= Beginning of Section =

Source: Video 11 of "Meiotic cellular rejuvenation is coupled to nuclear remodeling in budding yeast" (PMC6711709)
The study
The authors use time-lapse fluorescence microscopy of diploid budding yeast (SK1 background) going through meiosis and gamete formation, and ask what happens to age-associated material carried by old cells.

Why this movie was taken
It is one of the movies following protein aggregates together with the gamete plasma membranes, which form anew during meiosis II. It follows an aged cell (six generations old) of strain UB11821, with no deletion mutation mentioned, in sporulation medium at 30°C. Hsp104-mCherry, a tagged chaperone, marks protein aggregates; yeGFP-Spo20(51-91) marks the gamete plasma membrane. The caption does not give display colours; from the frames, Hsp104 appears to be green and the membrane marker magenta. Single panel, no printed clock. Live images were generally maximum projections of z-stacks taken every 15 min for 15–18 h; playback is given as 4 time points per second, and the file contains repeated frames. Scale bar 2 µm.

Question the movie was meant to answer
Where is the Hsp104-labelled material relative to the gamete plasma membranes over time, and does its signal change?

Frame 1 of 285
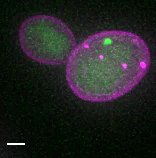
A budding yeast cell starved in sporulation medium replicates its DNA once and then divides its nucleus twice. During meiosis II, secretory vesicles fuse at the cytoplasmic faces of the four spindle pole bodies to start new gamete plasma membranes, which normally extend around the four nuclear lobes and close, leaving some of the mother's contents outside. Hsp104, a disaggregase, binds misfolded protein and so marks the aggregates that old mother cells retain. Spo20(51-91) is a lipid-binding peptide that marks the gamete membranes and also the mother's plasma membrane. The experiment asks whether the aggregate ends up inside or outside the gametes, and whether it persists.

Here the large, presumably aged cell carries a single bright Hsp104 focus near its cortex, over a faint diffuse pool of the chaperone. The smaller adjoining cell has only the diffuse pool, so it shows no detectable aggregate. Spo20 outlines both cells, and in the large cell it also concentrates in four compact puncta. That number fits gamete membranes just nucleating at four spindle pole bodies, around entry into meiosis II, although without a pole or nuclear marker other vesicle clusters remain possible. No membrane encloses any cytoplasm yet, and the aggregate lies apart from all four puncta.

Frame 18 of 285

= End of Section =

- [WORK TASK]: Each line of the material goes into your copy unchanged, but no picture does.

- [RESPONSE TO THIS EXERCISE]:
Source: Video 11 of "Meiotic cellular rejuvenation is coupled to nuclear remodeling in budding yeast" (PMC6711709)
The study
The authors use time-lapse fluorescence microscopy of diploid budding yeast (SK1 background) going through meiosis and gamete formation, and ask what happens to age-associated material carried by old cells.

Why this movie was taken
It is one of the movies following protein aggregates together with the gamete plasma membranes, which form anew during meiosis II. It follows an aged cell (six generations old) of strain UB11821, with no deletion mutation mentioned, in sporulation medium at 30°C. Hsp104-mCherry, a tagged chaperone, marks protein aggregates; yeGFP-Spo20(51-91) marks the gamete plasma membrane. The caption does not give display colours; from the frames, Hsp104 appears to be green and the membrane marker magenta. Single panel, no printed clock. Live images were generally maximum projections of z-stacks taken every 15 min for 15–18 h; playback is given as 4 time points per second, and the file contains repeated frames. Scale bar 2 µm.

Question the movie was meant to answer
Where is the Hsp104-labelled material relative to the gamete plasma membranes over time, and does its signal change?

Frame 1 of 285
A budding yeast cell starved in sporulation medium replicates its DNA once and then divides its nucleus twice. During meiosis II, secretory vesicles fuse at the cytoplasmic faces of the four spindle pole bodies to start new gamete plasma membranes, which normally extend around the four nuclear lobes and close, leaving some of the mother's contents outside. Hsp104, a disaggregase, binds misfolded protein and so marks the aggregates that old mother cells retain. Spo20(51-91) is a lipid-binding peptide that marks the gamete membranes and also the mother's plasma membrane. The experiment asks whether the aggregate ends up inside or outside the gametes, and whether it persists.

Here the large, presumably aged cell carries a single bright Hsp104 focus near its cortex, over a faint diffuse pool of the chaperone. The smaller adjoining cell has only the diffuse pool, so it shows no detectable aggregate. Spo20 outlines both cells, and in the large cell it also concentrates in four compact puncta. That number fits gamete membranes just nucleating at four spindle pole bodies, around entry into meiosis II, although without a pole or nuclear marker other vesicle clusters remain possible. No membrane encloses any cytoplasm yet, and the aggregate lies apart from all four puncta.

Frame 18 of 285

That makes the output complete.